Leaving out the images, transcribe every record below exactly.
[[ Extracted entries, beginning ]]
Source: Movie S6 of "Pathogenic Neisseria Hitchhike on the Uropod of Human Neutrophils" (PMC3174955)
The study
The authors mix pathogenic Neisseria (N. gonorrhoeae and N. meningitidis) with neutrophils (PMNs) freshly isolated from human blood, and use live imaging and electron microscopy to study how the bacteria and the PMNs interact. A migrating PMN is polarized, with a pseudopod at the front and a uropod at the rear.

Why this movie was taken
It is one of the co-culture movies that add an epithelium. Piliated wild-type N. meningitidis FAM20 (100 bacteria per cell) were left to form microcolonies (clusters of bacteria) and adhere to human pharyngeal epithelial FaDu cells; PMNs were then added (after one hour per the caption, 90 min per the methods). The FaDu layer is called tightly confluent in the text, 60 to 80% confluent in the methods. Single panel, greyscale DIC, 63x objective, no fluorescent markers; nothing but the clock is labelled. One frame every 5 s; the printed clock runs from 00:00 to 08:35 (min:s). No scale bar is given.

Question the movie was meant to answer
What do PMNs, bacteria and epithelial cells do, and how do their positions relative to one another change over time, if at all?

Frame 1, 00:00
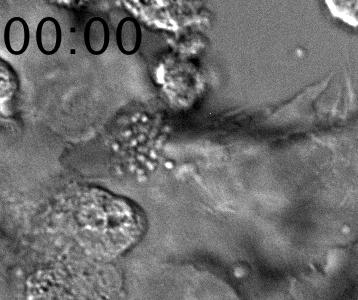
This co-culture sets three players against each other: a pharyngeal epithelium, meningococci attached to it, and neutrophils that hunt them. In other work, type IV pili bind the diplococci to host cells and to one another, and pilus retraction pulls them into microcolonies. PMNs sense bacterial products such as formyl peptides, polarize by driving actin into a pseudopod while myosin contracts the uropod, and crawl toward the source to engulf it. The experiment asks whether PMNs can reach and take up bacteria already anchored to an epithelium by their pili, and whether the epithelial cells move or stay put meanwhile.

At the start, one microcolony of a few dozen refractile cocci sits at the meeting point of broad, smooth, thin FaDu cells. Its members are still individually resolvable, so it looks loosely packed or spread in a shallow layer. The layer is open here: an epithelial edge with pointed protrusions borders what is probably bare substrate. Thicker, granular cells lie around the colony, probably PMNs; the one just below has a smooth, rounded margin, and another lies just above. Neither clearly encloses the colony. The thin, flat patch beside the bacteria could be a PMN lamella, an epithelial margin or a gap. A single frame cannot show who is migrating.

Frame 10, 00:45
[[ Extracted entries, end ]]
_Solution for this problem:_
Source: Movie S6 of "Pathogenic Neisseria Hitchhike on the Uropod of Human Neutrophils" (PMC3174955)
The study
The authors mix pathogenic Neisseria (N. gonorrhoeae and N. meningitidis) with neutrophils (PMNs) freshly isolated from human blood, and use live imaging and electron microscopy to study how the bacteria and the PMNs interact. A migrating PMN is polarized, with a pseudopod at the front and a uropod at the rear.

Why this movie was taken
It is one of the co-culture movies that add an epithelium. Piliated wild-type N. meningitidis FAM20 (100 bacteria per cell) were left to form microcolonies (clusters of bacteria) and adhere to human pharyngeal epithelial FaDu cells; PMNs were then added (after one hour per the caption, 90 min per the methods). The FaDu layer is called tightly confluent in the text, 60 to 80% confluent in the methods. Single panel, greyscale DIC, 63x objective, no fluorescent markers; nothing but the clock is labelled. One frame every 5 s; the printed clock runs from 00:00 to 08:35 (min:s). No scale bar is given.

Question the movie was meant to answer
What do PMNs, bacteria and epithelial cells do, and how do their positions relative to one another change over time, if at all?

Frame 1, 00:00
This co-culture sets three players against each other: a pharyngeal epithelium, meningococci attached to it, and neutrophils that hunt them. In other work, type IV pili bind the diplococci to host cells and to one another, and pilus retraction pulls them into microcolonies. PMNs sense bacterial products such as formyl peptides, polarize by driving actin into a pseudopod while myosin contracts the uropod, and crawl toward the source to engulf it. The experiment asks whether PMNs can reach and take up bacteria already anchored to an epithelium by their pili, and whether the epithelial cells move or stay put meanwhile.

At the start, one microcolony of a few dozen refractile cocci sits at the meeting point of broad, smooth, thin FaDu cells. Its members are still individually resolvable, so it looks loosely packed or spread in a shallow layer. The layer is open here: an epithelial edge with pointed protrusions borders what is probably bare substrate. Thicker, granular cells lie around the colony, probably PMNs; the one just below has a smooth, rounded margin, and another lies just above. Neither clearly encloses the colony. The thin, flat patch beside the bacteria could be a PMN lamella, an epithelial margin or a gap. A single frame cannot show who is migrating.

Frame 10, 00:45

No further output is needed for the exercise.